The organizational version is harder, because it requires rethinking how you frame the question.

Most companies are asking "where can we use AI," a deployment question that treats each task as a slot to fill with either a human or a machine. The frame the substrate-interface gap suggests is different: what collaboration does each task need? Some tasks have feedback structure that AI can train on cleanly, and you can hand those over with light human oversight. Others live in the substrate zone and need humans in the cognitive loop throughout, with AI as a faster interface but never the primary cognition. Still others shouldn't be touched by AI at all, because the substrate development the work produces is itself the long-term asset.

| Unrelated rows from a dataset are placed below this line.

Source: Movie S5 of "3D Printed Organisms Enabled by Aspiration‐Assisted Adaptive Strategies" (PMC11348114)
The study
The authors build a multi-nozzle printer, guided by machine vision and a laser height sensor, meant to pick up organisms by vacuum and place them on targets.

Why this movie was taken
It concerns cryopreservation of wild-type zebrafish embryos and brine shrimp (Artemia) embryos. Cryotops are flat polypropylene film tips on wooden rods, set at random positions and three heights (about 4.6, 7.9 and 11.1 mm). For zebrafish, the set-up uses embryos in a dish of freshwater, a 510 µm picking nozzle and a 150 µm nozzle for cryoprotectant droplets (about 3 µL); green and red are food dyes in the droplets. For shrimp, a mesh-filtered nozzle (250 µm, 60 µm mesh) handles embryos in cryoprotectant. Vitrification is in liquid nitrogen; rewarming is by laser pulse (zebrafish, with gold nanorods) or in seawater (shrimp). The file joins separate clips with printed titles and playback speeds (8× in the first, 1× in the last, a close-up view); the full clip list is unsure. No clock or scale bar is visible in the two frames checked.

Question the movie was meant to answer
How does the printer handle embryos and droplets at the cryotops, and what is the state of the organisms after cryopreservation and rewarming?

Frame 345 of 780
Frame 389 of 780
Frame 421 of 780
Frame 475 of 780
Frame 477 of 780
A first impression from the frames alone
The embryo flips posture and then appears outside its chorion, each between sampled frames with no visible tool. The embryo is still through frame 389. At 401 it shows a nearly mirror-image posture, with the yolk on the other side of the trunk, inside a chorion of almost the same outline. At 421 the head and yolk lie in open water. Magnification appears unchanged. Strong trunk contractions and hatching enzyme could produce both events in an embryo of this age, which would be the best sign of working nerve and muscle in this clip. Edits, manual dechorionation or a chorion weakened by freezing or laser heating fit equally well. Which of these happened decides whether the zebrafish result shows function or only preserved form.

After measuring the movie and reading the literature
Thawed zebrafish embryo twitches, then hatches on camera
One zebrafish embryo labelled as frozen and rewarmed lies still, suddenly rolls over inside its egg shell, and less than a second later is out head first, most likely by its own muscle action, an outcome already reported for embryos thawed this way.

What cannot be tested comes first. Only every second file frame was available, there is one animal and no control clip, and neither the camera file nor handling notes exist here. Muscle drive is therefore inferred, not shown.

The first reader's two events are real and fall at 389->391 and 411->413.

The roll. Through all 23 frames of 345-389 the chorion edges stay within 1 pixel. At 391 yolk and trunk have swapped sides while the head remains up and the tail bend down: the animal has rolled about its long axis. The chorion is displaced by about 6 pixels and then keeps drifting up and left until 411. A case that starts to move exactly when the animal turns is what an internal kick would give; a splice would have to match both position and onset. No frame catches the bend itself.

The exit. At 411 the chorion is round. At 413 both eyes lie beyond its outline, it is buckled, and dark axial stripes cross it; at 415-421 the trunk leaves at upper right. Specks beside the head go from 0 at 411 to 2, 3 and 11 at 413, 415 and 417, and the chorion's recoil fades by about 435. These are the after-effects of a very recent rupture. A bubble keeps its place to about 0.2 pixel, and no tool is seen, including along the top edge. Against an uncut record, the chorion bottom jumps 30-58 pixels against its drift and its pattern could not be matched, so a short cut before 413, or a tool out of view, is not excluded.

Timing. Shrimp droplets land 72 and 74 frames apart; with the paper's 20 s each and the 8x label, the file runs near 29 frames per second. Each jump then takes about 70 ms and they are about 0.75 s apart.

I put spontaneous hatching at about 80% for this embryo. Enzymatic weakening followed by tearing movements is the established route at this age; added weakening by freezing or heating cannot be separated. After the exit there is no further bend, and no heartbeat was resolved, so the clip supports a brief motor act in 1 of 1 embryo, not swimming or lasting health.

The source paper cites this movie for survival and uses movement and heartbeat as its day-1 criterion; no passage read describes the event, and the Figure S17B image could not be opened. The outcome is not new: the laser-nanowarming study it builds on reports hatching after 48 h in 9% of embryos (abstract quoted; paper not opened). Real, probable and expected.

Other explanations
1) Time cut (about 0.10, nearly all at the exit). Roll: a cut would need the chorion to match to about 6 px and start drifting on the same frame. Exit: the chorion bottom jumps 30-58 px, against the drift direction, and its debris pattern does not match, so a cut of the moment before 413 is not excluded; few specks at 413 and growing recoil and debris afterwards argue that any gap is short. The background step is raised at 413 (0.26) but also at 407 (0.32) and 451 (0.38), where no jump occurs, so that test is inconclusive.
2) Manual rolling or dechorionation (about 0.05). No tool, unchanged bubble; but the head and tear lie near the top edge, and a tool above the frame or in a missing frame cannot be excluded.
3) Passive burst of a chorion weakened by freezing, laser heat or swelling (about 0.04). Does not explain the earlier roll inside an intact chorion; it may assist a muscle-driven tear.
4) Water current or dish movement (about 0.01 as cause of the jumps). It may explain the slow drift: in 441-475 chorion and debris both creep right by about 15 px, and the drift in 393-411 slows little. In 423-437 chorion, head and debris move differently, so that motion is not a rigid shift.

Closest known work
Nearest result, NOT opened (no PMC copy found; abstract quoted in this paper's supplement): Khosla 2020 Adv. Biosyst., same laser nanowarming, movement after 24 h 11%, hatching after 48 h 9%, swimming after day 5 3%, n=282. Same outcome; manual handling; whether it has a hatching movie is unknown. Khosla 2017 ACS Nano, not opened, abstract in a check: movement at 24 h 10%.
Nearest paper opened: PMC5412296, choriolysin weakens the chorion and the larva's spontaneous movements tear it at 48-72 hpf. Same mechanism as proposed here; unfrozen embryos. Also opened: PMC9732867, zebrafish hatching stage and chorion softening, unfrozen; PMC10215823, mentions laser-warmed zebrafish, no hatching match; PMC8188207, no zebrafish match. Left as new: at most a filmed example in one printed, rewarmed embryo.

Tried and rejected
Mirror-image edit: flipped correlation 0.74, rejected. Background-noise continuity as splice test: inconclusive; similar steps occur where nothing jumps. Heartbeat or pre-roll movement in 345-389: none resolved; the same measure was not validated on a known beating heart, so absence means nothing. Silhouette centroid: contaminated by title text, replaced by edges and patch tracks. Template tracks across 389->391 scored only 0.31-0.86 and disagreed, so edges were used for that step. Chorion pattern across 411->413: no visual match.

That last category is the one most easily missed and most expensive to lose. Klarna is the canonical case. Between 2022 and 2024 they cut roughly 700 customer service positions to replace them with an OpenAI-powered system. By 2025, with quality dropping and customer trust eroding, they were quietly rehiring. CEO Sebastian Siemiatkowski publicly admitted the company had gone too far on efficiency at the cost of quality. The lesson generalizes. It wasn't only that the AI couldn't handle the hard cases. It was that there was no longer anyone in the org whose substrate had been built by years of handling hard cases. Today's noticers could be replaced. Tomorrow's noticers had nowhere to grow.

The implication is not "don't deploy AI." The implication is that AI deployment is a decision about which substrate-development pipelines you preserve and which you let dry up. That decision belongs at the level of people who think about succession, not the level of people who think about cost savings.

Right now the vocabulary in use mostly treats AI as a colleague-substitute or a magical capability, and both are wrong in ways that lead to expensive mistakes. The frame that fits is asymmetric collaboration: the substrate function (the noticing, the discomfort, the bitter taste) stays with the humans; the interface function gets shared with the tool. The mistakes don't come from AI being too powerful or too weak. They come from misreading what kind of thing it is.

The confession at the start of this article holds. It was written in collaboration with an LLM, and it argues that LLMs can't do the kind of work that produced it. Both still true. The space between them is the whole point.